In one of the most famous episodes of I Love Lucy, "Lucy's Italian Movie," Lucy gets into a vat of grapes and stomps them with local Italian women. The scene was entirely unscripted, according to producer Jess Oppenheimer.
During filming, Lucille Ball began to fight with one of the women, opera singer Teresa Tirelli D'Amico. Ball claimed D'Amico almost drowned her during the scene when she got grapes up her nose while shooting.
Tension reportedly grew quickly between William Frawley, who played Fred Mertz, and Vivian Vance, who played his on-screen wife, Ethel Mertz. On the show, the Mertzes regularly made fun of each other, and the unkind words between Vance and Frawley escalated.

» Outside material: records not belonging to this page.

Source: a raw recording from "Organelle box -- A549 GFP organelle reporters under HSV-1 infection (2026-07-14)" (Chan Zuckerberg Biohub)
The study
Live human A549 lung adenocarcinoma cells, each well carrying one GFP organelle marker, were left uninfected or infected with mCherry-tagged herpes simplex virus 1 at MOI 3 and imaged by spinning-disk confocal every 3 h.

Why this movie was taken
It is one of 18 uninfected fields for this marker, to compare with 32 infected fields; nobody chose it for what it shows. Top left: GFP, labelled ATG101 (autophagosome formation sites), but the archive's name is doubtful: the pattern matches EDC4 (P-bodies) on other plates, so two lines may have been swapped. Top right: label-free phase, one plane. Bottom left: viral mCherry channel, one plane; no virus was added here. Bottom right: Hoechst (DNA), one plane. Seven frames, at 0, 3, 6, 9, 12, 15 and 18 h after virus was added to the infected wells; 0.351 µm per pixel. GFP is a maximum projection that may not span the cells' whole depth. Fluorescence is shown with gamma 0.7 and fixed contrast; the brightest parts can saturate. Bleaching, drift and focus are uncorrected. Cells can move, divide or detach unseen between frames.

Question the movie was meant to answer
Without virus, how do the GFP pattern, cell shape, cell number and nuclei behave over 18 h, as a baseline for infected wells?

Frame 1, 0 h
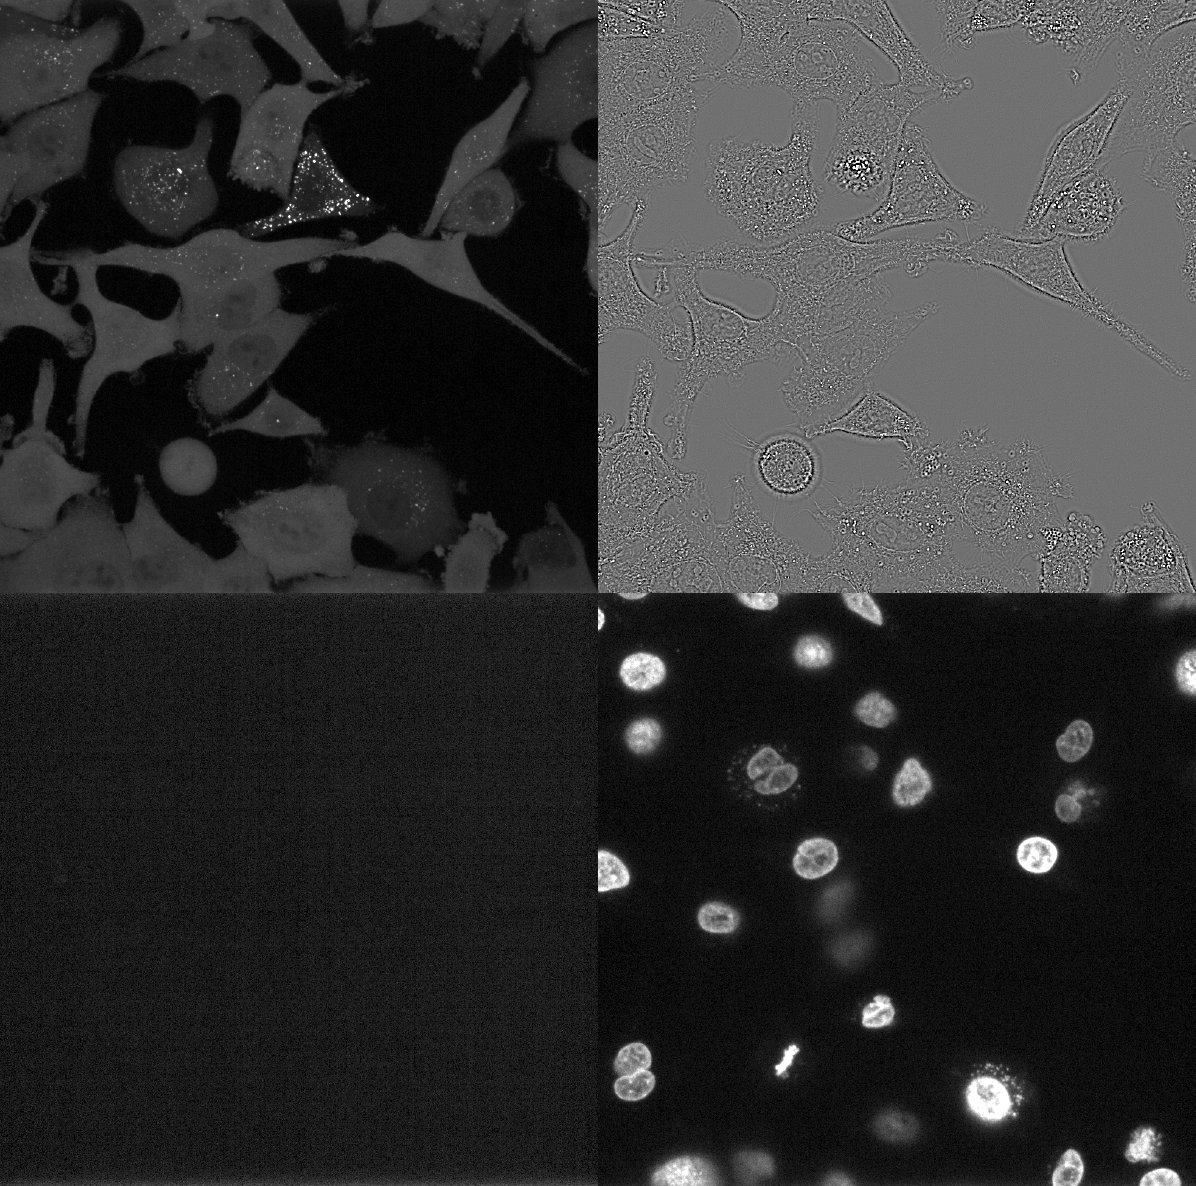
These are A549 lung epithelial tumour cells growing without virus, a cycling population whose flattened, migratory cells leave almost half of the substrate open. Each carries a GFP-tagged protein split between a soluble cytosolic pool and small foci. If the tag is ATG101, part of the ULK1 complex, foci would mark sites where autophagosomes begin. If it is EDC4, an mRNA-decapping scaffold, they would be P-bodies, condensates of untranslated mRNA and decay factors. This frame cannot decide between them. The field sets the baseline for how foci, shape, number and nuclei vary without HSV-1, and the viral channel is accordingly empty.

At the start the population is healthy but heterogeneous. Most cells hold diffuse GFP with anything from a few to a few dozen small foci, whereas one small triangular cell is packed with bright ones and a binucleate neighbour has many. One cell is in mitosis: it has rounded up, its chromosomes form a compact bar, a metaphase plate seen edge-on, and its GFP is smooth. P-bodies are known to dissolve before mitosis and re-form at its end (PMC3534667), and omegasome markers show autophagy initiation repressed in mitosis (PMC7138195; disputed in PMC7282624), so either identity fits. A few cells, including the binucleate one, show Hoechst specks around the nucleus, probably dye or autofluorescence in lysosomes; these cells also have GFP foci, so some of those could be lysosomal. A few blebbed cells suggest background stress, and one near the lower right, granular and GFP-poor with ragged Hoechst, is probably already dying.

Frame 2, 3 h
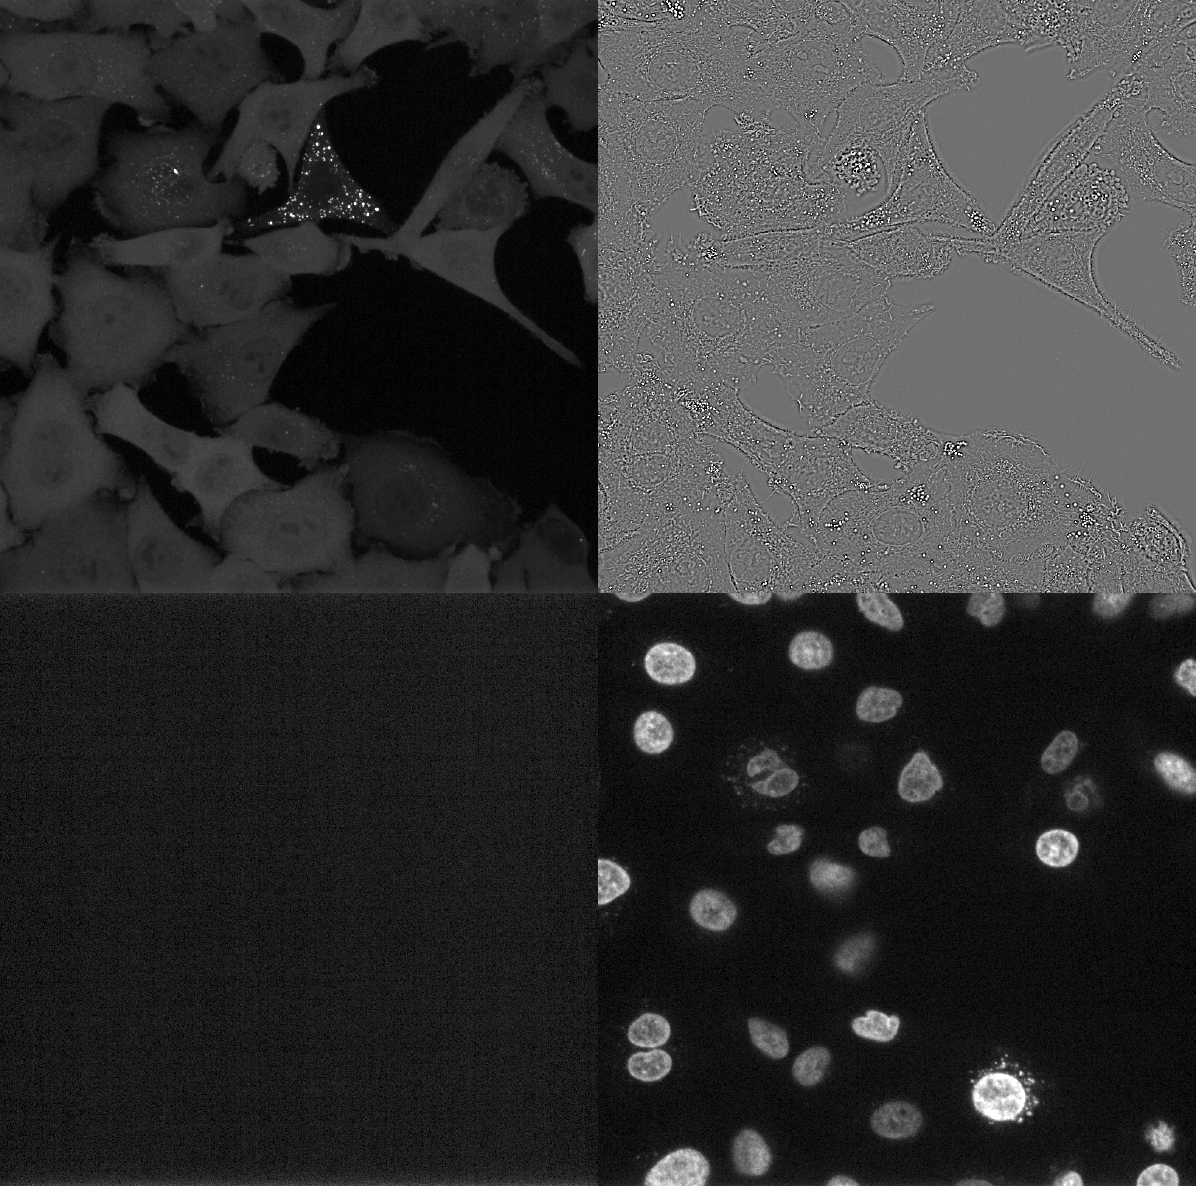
The main change in the GFP pattern is a loss of foci across most of the population. Outside the focus-packed cell, their density falls by at least half, even when each focus is judged against its own cytosol, while the triangular cell stays as packed as before. The binucleate cell keeps a thinner cluster. A shared early trigger, such as recovery from handling and medium change at the start, is a guess; a shift in focus could add to the fall. High focus load is therefore a cell-specific state lasting hours, whereas ordinary foci are labile.

Diffuse GFP also drops by about a quarter, but cells spread from 55% to 70% of the field and field-total GFP barely falls, so thinning probably explains most of it, with some bleaching possible. Neighbouring cells have extended over much of the open substrate on the left, probably by lamellipodial spreading.

The metaphase cell has finished mitosis: two smaller, decondensed nuclei now sit side by side where its chromosome plate was, and the daughters have flattened back onto the substrate. Their GFP is still mostly diffuse, so exit from mitosis has not produced obvious foci by this time. A second division probably happened entirely between frames, because one large nucleus in the central elongated cell has been replaced by two small, indented nuclei in separate spindle-shaped cells.

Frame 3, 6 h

Vance allegedly called Frawley an "old poop," while Frawley supposedly described her as an "old fat-ass" and a "b*tch." There was a rumor about the Mertzes starring in their own spinoff show after I Love Lucy ended, but according to some sources, Vance quickly put an end to the prospect, since she refused to work with Frawley any longer.
By some accounts, though, the media may have overstated their disdain for each other. The two may have had a love-hate relationship.
When Lucille Ball discovered she was pregnant at the end of the first season of I Love Lucy, it appeared the show would have to end. Pregnancy was an off-limits subject at the time, but producer Jess Oppenheimer saw it as an opportunity. Oppenheimer decided to essentially sell Ball's pregnancy to the network, though the Ricardos slept in separate twin beds, and no one could say the word "pregnant" on air.
CBS and the major sponsor of the show, Philip Morris, didn't like the idea of including Ball's pregnancy in the show, but ultimately agreed. They called for a priest, minister, and rabbi to oversee the scriptwriting process for the big reveal episode. They titled it "Lucy is Enceinte" - enceinte is French for "pregnant" - and aired it on December 8, 1952.